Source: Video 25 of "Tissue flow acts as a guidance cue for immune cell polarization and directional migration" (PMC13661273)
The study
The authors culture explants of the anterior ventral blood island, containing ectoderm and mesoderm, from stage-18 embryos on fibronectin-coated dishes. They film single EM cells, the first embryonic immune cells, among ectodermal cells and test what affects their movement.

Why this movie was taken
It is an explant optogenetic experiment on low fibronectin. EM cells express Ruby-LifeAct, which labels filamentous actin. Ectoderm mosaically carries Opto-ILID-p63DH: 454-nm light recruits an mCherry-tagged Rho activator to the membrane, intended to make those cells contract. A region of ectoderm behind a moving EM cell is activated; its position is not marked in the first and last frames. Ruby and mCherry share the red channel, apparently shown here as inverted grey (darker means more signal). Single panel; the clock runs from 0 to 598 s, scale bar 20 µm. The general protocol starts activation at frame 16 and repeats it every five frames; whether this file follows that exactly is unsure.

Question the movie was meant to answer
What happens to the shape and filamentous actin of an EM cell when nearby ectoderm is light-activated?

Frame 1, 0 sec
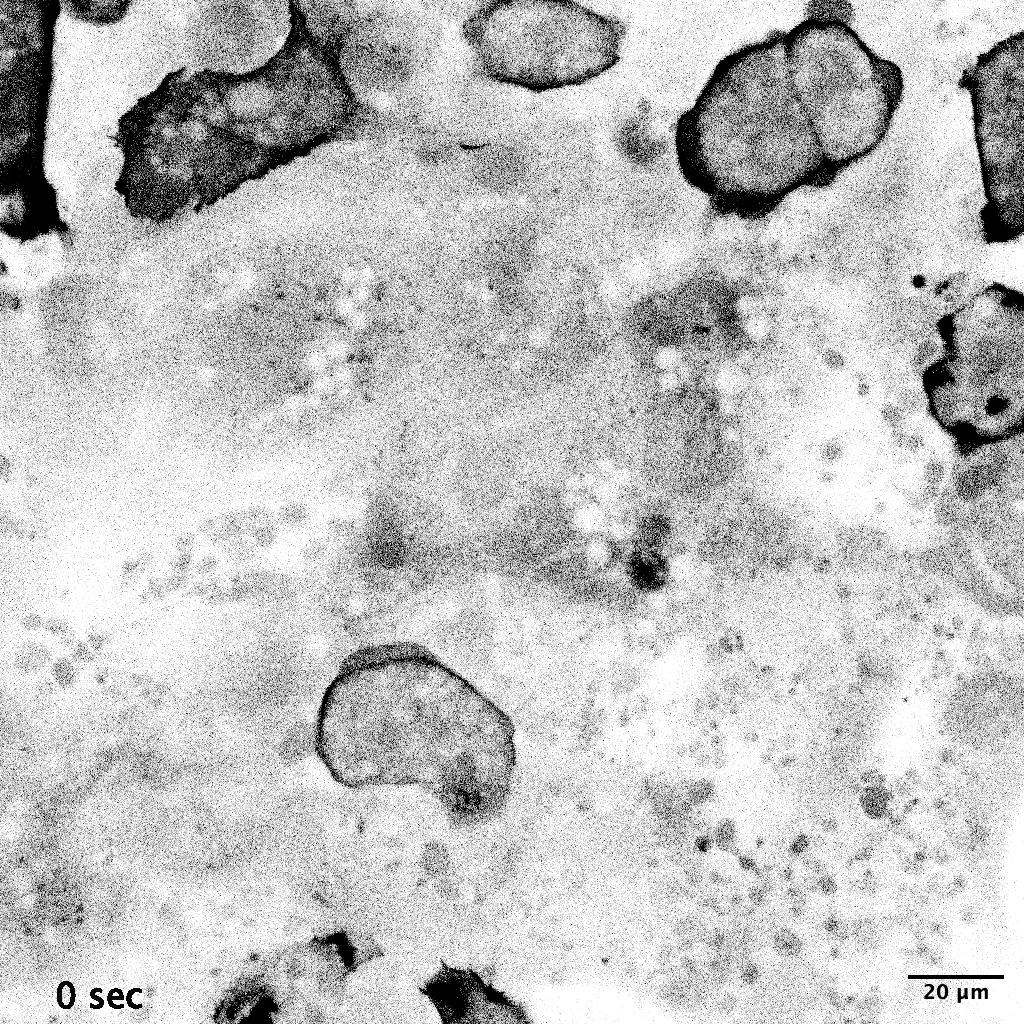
Embryonic myeloid (EM) cells, the embryo's first immune cells, are crawling here among ectodermal cells on sparse fibronectin. Low fibronectin offers few adhesion sites, so an EM cell probably relies more on cortical contractility, blebs and pushing against its surroundings than on strong substrate grip. The ectoderm may therefore be a mechanical partner rather than mere scenery. The experiment tests this: light recruits a Rho activator to the membrane of Opto-ILID-p63DH ectoderm, which should raise actomyosin tension there, while Ruby-LifeAct reports F-actin in the EM cell.

If the general protocol holds, activation has not begun, so this is the baseline. The isolated cell amid the faint ectoderm, about 40 µm long, is the likeliest EM cell to follow. Its F-actin forms a thin, nearly continuous cortex around a paler interior. At one end a weakly labelled cap bulges beyond a sharp actin line, as expected if membrane has blebbed off its old cortex; the opposite side is indented beside a small actin-denser lobe. The cell is thus already polarised in shape, but one frame cannot tell front from rear. Other cells, several paired or clustered, have thicker, patchy rims; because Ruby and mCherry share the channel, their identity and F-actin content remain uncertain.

#### Problem:
Produce an exact reprint of the entries, dropping the images.

#### Result below:
Source: Video 25 of "Tissue flow acts as a guidance cue for immune cell polarization and directional migration" (PMC13661273)
The study
The authors culture explants of the anterior ventral blood island, containing ectoderm and mesoderm, from stage-18 embryos on fibronectin-coated dishes. They film single EM cells, the first embryonic immune cells, among ectodermal cells and test what affects their movement.

Why this movie was taken
It is an explant optogenetic experiment on low fibronectin. EM cells express Ruby-LifeAct, which labels filamentous actin. Ectoderm mosaically carries Opto-ILID-p63DH: 454-nm light recruits an mCherry-tagged Rho activator to the membrane, intended to make those cells contract. A region of ectoderm behind a moving EM cell is activated; its position is not marked in the first and last frames. Ruby and mCherry share the red channel, apparently shown here as inverted grey (darker means more signal). Single panel; the clock runs from 0 to 598 s, scale bar 20 µm. The general protocol starts activation at frame 16 and repeats it every five frames; whether this file follows that exactly is unsure.

Question the movie was meant to answer
What happens to the shape and filamentous actin of an EM cell when nearby ectoderm is light-activated?

Frame 1, 0 sec
Embryonic myeloid (EM) cells, the embryo's first immune cells, are crawling here among ectodermal cells on sparse fibronectin. Low fibronectin offers few adhesion sites, so an EM cell probably relies more on cortical contractility, blebs and pushing against its surroundings than on strong substrate grip. The ectoderm may therefore be a mechanical partner rather than mere scenery. The experiment tests this: light recruits a Rho activator to the membrane of Opto-ILID-p63DH ectoderm, which should raise actomyosin tension there, while Ruby-LifeAct reports F-actin in the EM cell.

If the general protocol holds, activation has not begun, so this is the baseline. The isolated cell amid the faint ectoderm, about 40 µm long, is the likeliest EM cell to follow. Its F-actin forms a thin, nearly continuous cortex around a paler interior. At one end a weakly labelled cap bulges beyond a sharp actin line, as expected if membrane has blebbed off its old cortex; the opposite side is indented beside a small actin-denser lobe. The cell is thus already polarised in shape, but one frame cannot tell front from rear. Other cells, several paired or clustered, have thicker, patchy rims; because Ruby and mCherry share the channel, their identity and F-actin content remain uncertain.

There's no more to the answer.